Я попросил у него одну маленькую монетку, но Петя сказал, что тратить деньги запрещено. Баро Шыро сам каждый вечер проверяет, все ли монеты целы.

Услышав имя Баро Шыро, бабушка стала плеваться, рвать на себе волосы и целыми клочьями швырять их на землю. Петя ухмыльнулся довольной и жалкой ухмылкой одуревшего от счастья человека, достал свои «часы без требухи», поглядел на картонный циферблат и вразвалку зашагал прочь.

Кругом нас было много женщин, но они как ни в чем не бывало продолжали спокойно заниматься своим делом. А бабушка не унималась, и мне было очень за нее стыдно. Я просил: «Баба, не надо», — и подбирал пучки ее волос, чтоб ветер не разнес их по всему табору.

И тут перед нами возникла невиданная и дивная, как в сновидении, фигура человека. Могучее туловище с саженным размахом плеч едва держалось на коротеньких гнутых ножках. Но длинные волосатые руки, которыми он касался земли, служили ему подпорками.

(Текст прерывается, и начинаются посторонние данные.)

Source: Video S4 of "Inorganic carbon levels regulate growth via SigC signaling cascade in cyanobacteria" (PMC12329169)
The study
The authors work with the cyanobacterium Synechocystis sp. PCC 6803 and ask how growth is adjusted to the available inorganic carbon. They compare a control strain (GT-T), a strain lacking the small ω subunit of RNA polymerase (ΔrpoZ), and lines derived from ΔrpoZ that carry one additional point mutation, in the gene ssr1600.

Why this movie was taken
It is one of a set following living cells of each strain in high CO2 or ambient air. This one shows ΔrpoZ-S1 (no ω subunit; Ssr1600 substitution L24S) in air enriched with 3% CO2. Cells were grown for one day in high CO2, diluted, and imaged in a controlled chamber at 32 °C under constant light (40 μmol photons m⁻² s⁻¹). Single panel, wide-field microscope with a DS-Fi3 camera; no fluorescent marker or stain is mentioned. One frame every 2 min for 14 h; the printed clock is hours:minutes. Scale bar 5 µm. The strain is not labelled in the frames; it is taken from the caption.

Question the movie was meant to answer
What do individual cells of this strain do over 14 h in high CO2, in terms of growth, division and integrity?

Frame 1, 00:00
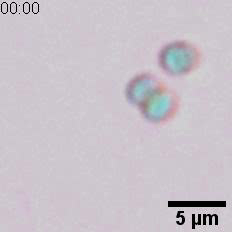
These are single *Synechocystis* cells, spherical cyanobacteria that fix CO2 with light energy captured by chlorophyll and phycobilisomes in their thylakoids. With no stain, pigment absorption and refraction at the envelope provide the contrast. A cell enlarges, then builds an FtsZ-guided septum that pinches it into a two-lobed pair; in this species, each division plane lies perpendicular to the last (PMC5310064).

Carbon-rich air can relieve the carbon limit on growth, but the cell must match its transcription to that supply. In *Synechocystis*, the ω subunit helps RNA polymerase recruit its primary σ factor, SigA; without it the core enzyme stays at normal levels, but carbon-concentrating and carbon-fixing genes are among those turned down (PMC3985657). Cells lacking ω grow in standard conditions yet do not acclimate to high CO2 (PMC10068330). Ssr1600 resembles anti-σ factor antagonists, so L24S might shift σ factor availability and rebalance transcription; that is a hypothesis here. The movie tests whether cells carrying both changes can grow, divide and stay whole in 3% CO2.

At the start, all the cells look intact and pigmented, with smooth, continuous outlines. One is a single round cell roughly 3 µm across. Beside it, two lobes meet at a narrow waist, most likely daughters late in division or just separated, although two touching cells would look similar. One frame cannot show whether they are growing.

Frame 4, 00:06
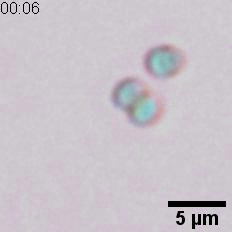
The cells are presumably photosynthesising and building biomass, but six minutes is too short for that to show. If a cell doubled its volume in about 10 h, a plausible pace for *Synechocystis* in good conditions, it would add less than 1% in volume over this interval, and even less in diameter. The single cell keeps its size and shows no constriction, while the pair keeps its narrow waist and stays joined, so septum closure or daughter separation has not visibly advanced. Pigmentation and outlines remain intact.

All three cells shift by about 1.2 µm in the same direction, with their spacing and the pair's orientation preserved. Motile *Synechocystis* strains crawl with type IV pili, but GT-T, the control strain of this study, belongs to a nonmotile lineage that lacks the thick pili (PMC10068330), and cells pulling independently would change their spacing. This is therefore most likely drift of the sample or stage. The interval gives a baseline of intact cells, with no evidence yet for or against growth.

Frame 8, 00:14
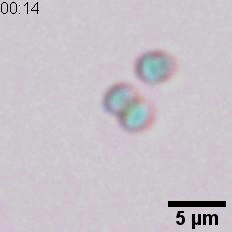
The cells remain whole and pigmented, with no visible step in growth or division over these eight minutes. The single cell keeps its slightly oval outline without a furrow, and the pair holds the same waist. That is compatible with normal growth: septum closure in *Synechocystis* means building peptidoglycan inward and remodelling the outer membrane, which would be expected to take far longer than this. A stalled division would look the same so far, so the pair cannot yet tell us whether its septum is active. The steady outlines do argue against rapid lysis or collapse on entering the chamber.

All three cells again move together, by about 0.9 µm, which is slower than before (roughly 0.1 µm per minute against 0.2). A shared movement that slows while spacing is preserved strengthens the reading of drift, probably the sample settling, over pilus-driven crawling.

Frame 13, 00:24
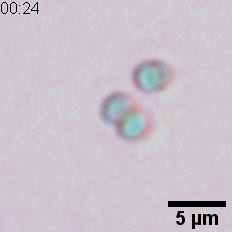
The cells show no visible growth, septum closure or loss of integrity over these ten minutes. The single cell stays slightly oval with no furrow, and the pair keeps its waist and lobe sizes. At the roughly 10 h doubling pace assumed earlier, 24 minutes would add about 3% in volume but only about 1% in diameter, or some 0.03 µm, which is well below the blur of the cell edge. Active carbon fixation and envelope synthesis could therefore be under way without showing, and a growth arrest cannot be excluded either.

Pigmentation persists in all three cells, so they show no gross bleaching or leakage of their contents, although this does not measure photosynthesis itself. They shift together by another 0.9 µm or so, at nearly the previous pace and with their spacing kept, which still fits sample drift better than independent pilus-driven crawling.

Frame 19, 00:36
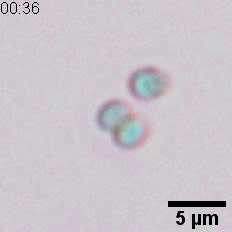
The cells are still in a phase where any growth is too slow to see. The single cell shows no furrow, and the pair keeps its waist and lobe sizes, so neither septum initiation nor daughter separation has visibly advanced. The single cell's oval outline is worth tracking, because a *Synechocystis* cell lengthens slightly before it constricts. It could be an early predivisional cell, but part of the oval is probably optical, since all three cells carry a pale fringe on the same side. A furrow across its long axis would settle this.

Pigmentation and outlines persist in all three cells, extending the record of intact envelopes to 36 minutes without showing whether the L24S substitution supports growth. The cells move together by only about 0.7 µm in 12 minutes (0.06 µm per minute), so the shared movement is still slowing, as expected for a settling sample.

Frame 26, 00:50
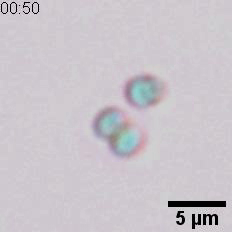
The cells still show no division step after 50 minutes, and any growth is only at the edge of what can be measured. The single cell has no furrow across its long axis, so the frames do not support early constriction, and the pair keeps its waist, lobe sizes and orientation. At the assumed 10 h doubling pace, each cell would by now have gained about 6% in volume and 4% in projected area. The area the three cells cover has in fact risen by nearly 4%, but about half of that came in the first 15 minutes, too fast for growth and probably a settling of focus, so slow growth is possible but not yet secure.

The lobe of the pair farther from the single cell keeps a brighter centre than its partner. This is probably a difference in focal height rather than in pigment content, since sisters would inherit similar thylakoids. All three cells stay pigmented and whole, with no sign of lysis.

They move together by about 0.75 µm, at nearly the last pace (0.055 µm per minute), so the drift has levelled off rather than slowed clearly further.

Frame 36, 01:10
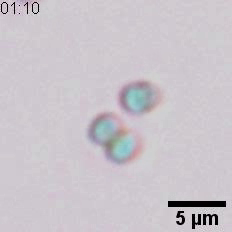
The single cell may be starting to elongate, but the evidence is still marginal. Its outline is now slightly more egg-shaped, with a dimmer zone between its bright core and the tapered end facing away from the pair. That zone persists throughout the interval, so it is probably a real feature of the cell. It could be a predivisional cell extending one end out of focus, or a tilted cell seen through the one-sided optical fringe. No furrow crosses it, so constriction has not been shown.

The pair keeps its waist and orientation. The area the three cells cover is now about 6% above the start, having risen slowly since 00:36. This is what a 10 h doubling of volume would give, and it is the first sign that the cells are building biomass, although slight changes in tilt or focus could add to it.

All three cells remain pigmented and whole. Their shared movement, about 0.7 µm in 20 minutes (under 0.04 µm per minute), has slowed again with spacing preserved, as expected for drift.

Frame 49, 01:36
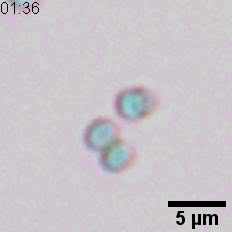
The joined pair now pivots and probably levels. Its axis holds steady until about 01:24, then turns by roughly 7–10° within a few minutes and stays there, with the lobe farther from the single cell swinging away from it. The lobe centres move from roughly 2.2 to 2.3 µm apart and the notch looks slightly clearer. The farther lobe's bright centre also fades toward its partner's, so the pair is probably tipping into the focal plane, which lengthens its projected distance without growth and supports the earlier focal-height explanation. Daughters rounding up as the septum matures could add to the clearer notch, but envelope growth is too slow to turn the pair this quickly.

Shared drift still moves the group, but it cannot produce this turn. A slip on the surface or passive settling fits best, since the GT-T background lacks the thick pili used for crawling (PMC10068330).

The area covered by the three cells is about 12% above the start, more than a 10 h doubling predicts, so part of it comes from this levelling. The single cell keeps its tapered, dimmer end with no furrow, so elongation remains unproven. A fourth cell has drifted into the edge of the field. The three fully visible cells stay pigmented and whole.

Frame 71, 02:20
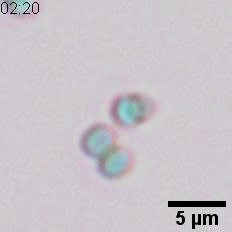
The single cell now looks more like a dividing cell than an oval one. Its long axis gains roughly 0.1–0.15 µm while its width barely changes, and the boundary between its bright core and dim end sharpens, with dark spots on both flanks. These resemble the sides of the pair's waist, so this is probably a two-lobed cell tilted in depth, its far lobe out of focus. An actual inward furrow is still not resolved, and a gradual tilt could produce the same lengthening, so septum formation remains a hypothesis.

The pair's earlier turn has stopped, and its waist persists without separation. Both lobes' pale cores look oval across the pair's axis, about 1.75 by 1.2 µm in the farther lobe. This could be widening ahead of a perpendicular second division, but no new furrow is visible. The cells now cover about 15% more area than at the start. Tilt accounts for some of that, but each lobe also looks marginally wider across the pair's axis, so slow growth is probably under way. All three cells remain whole and pigmented.

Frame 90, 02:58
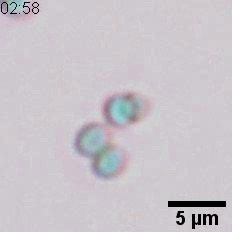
The pair is now measurably growing. Each lobe has widened across the pair's axis by about 0.15 µm since the start, from roughly 2.8 to 2.9–3.0 µm, which levelling along that axis would not produce. The three cells together cover about 20% more area, although tilt contributes to that figure. The pale core of the lobe farther from the single cell stays oval across the pair's axis, unchanged from the previous interval, so widening ahead of a perpendicular division remains plausible. The pair stays joined, with little change in lobe spacing or orientation, and no new furrow is visible.

The single cell continues to look like a dividing cell seen at a tilt. Its long axis gains roughly another 0.15 µm, with almost no change in width. The dark spots flanking its middle become more distinct, and a small pale centre emerges in the dim end. Two lobes at different depths, joined by a waist, would explain this better than a simple tapered end. FtsZ-guided inward growth of the envelope is probably shaping that waist, but the far lobe coming into focus as the cell levels would also sharpen it, so active constriction is not proven. All three cells remain whole and pigmented after almost three hours, without detectable lysis or completed division.

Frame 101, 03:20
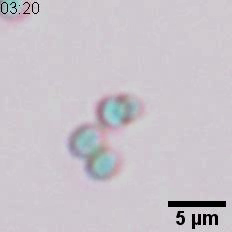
The single cell is now best read as a two-lobed dividing cell whose far lobe is becoming recognisable. Its dim end keeps a small pigmented core of its own, and the dark band between the two lobes persists and sharpens, which a simple tapered end would not explain. Total length does not visibly increase, so this interval gives no sign of further elongation. Either the septum is deepening at the waist, or the far lobe is levelling toward focus. Both could act together, and the frames cannot yet rank them.

In the pair, the pale cores stay oval across the pair's axis, as they have for more than an hour; in the lobe farther from the other cell the core is about one and a half times as long as wide. A shape that lasts this long is probably real, and it fits each daughter lengthening ahead of a perpendicular division. No furrow crosses either lobe, however, and lobe spacing stays near 2.5 µm. All cells remain pigmented and whole.

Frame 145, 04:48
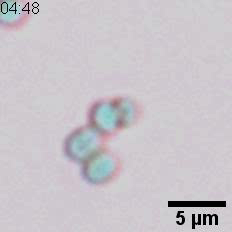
The slow growth of the pair now becomes visible by eye. Both lobes lengthen across the pair's axis; in the lobe farther from the other cell the outline gains about 0.15–0.2 µm and its pale core about 0.25 µm, while the core's width barely changes. Their lobe spacing stays near 2.5 µm, so levelling of the whole pair explains this poorly. Each daughter therefore seems to be elongating ahead of a perpendicular division. Neither lobe has a furrow yet. The cells together now cover about 35% more area than at the start.

The two-lobed cell's far lobe shows a larger, clearer core, and its total length increases by about 0.4 µm. Growth of the new daughter probably contributes, but its lobe spacing barely changes, so levelling toward focus remains possible and septum closure is unproven.

The gap between this cell and the pair closes into apparent contact as their centres approach by about 0.3 µm. Shared drift cannot do that; growth of both cells, settling or adhesion could. All remain pigmented and whole, which suggests that this strain can build biomass in 3% CO2.

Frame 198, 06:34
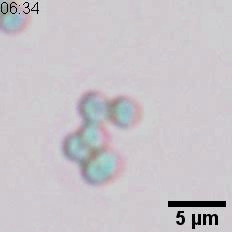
One daughter of the original pair is now dividing again, the first septation this movie shows from its start. The lobe nearer the other two-lobed cell extends, its pale core splits in two from about 05:00, and a notch deepens over the next hour or so, leaving two lobes 1.8 µm apart. Their axis lies nearly at right angles to the pair's, confirming the suspected perpendicular plane. FtsZ-guided envelope ingrowth probably drives the furrow, though closure is not resolved. Its sister keeps enlarging as an oval without a furrow, so the two are out of step.

The other two-lobed cell levels abruptly between about 04:54 and 05:00, most of it within two to four minutes, and its lobe spacing jumps by more than half a micrometre, far too fast for growth. At 05:00 a cell about 10 µm away, at the edge of the field, also changes its focus and outline abruptly, while the pair between them stays put. A shared nudge that let raised cells settle onto the surface would explain both, although release of a strained contact could have helped. The elongation noted earlier was therefore probably largely tilt. Spacing then changes only slightly, consistent with daughters growing or parting slowly.

All remain pigmented and whole, so this strain both grows and starts new divisions in 3% CO2.

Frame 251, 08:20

Самым поразительным в этом могучем карлике была его голова. Огромная, как котел, в жестких вьющихся волосах, с громадными салазками челюстей и плоским сломанным носом, она казалась вдавленной в грудь и плечи… Глаза его, маленькие и светлые, остро поблескивали в глубоких глазницах. Одно ухо у него было больше другого, остроконечное и длинное, растянутое тяжелой серьгой.

Безошибочным детским инстинктом я сразу догадался, что это и есть Баро Шыро. В зубах Баро Шыро сжимал трубку, такую же сказочную, как и он сам. Трубка изображала его собственную голову, вырезанную из морской пенки с поразительным мастерством.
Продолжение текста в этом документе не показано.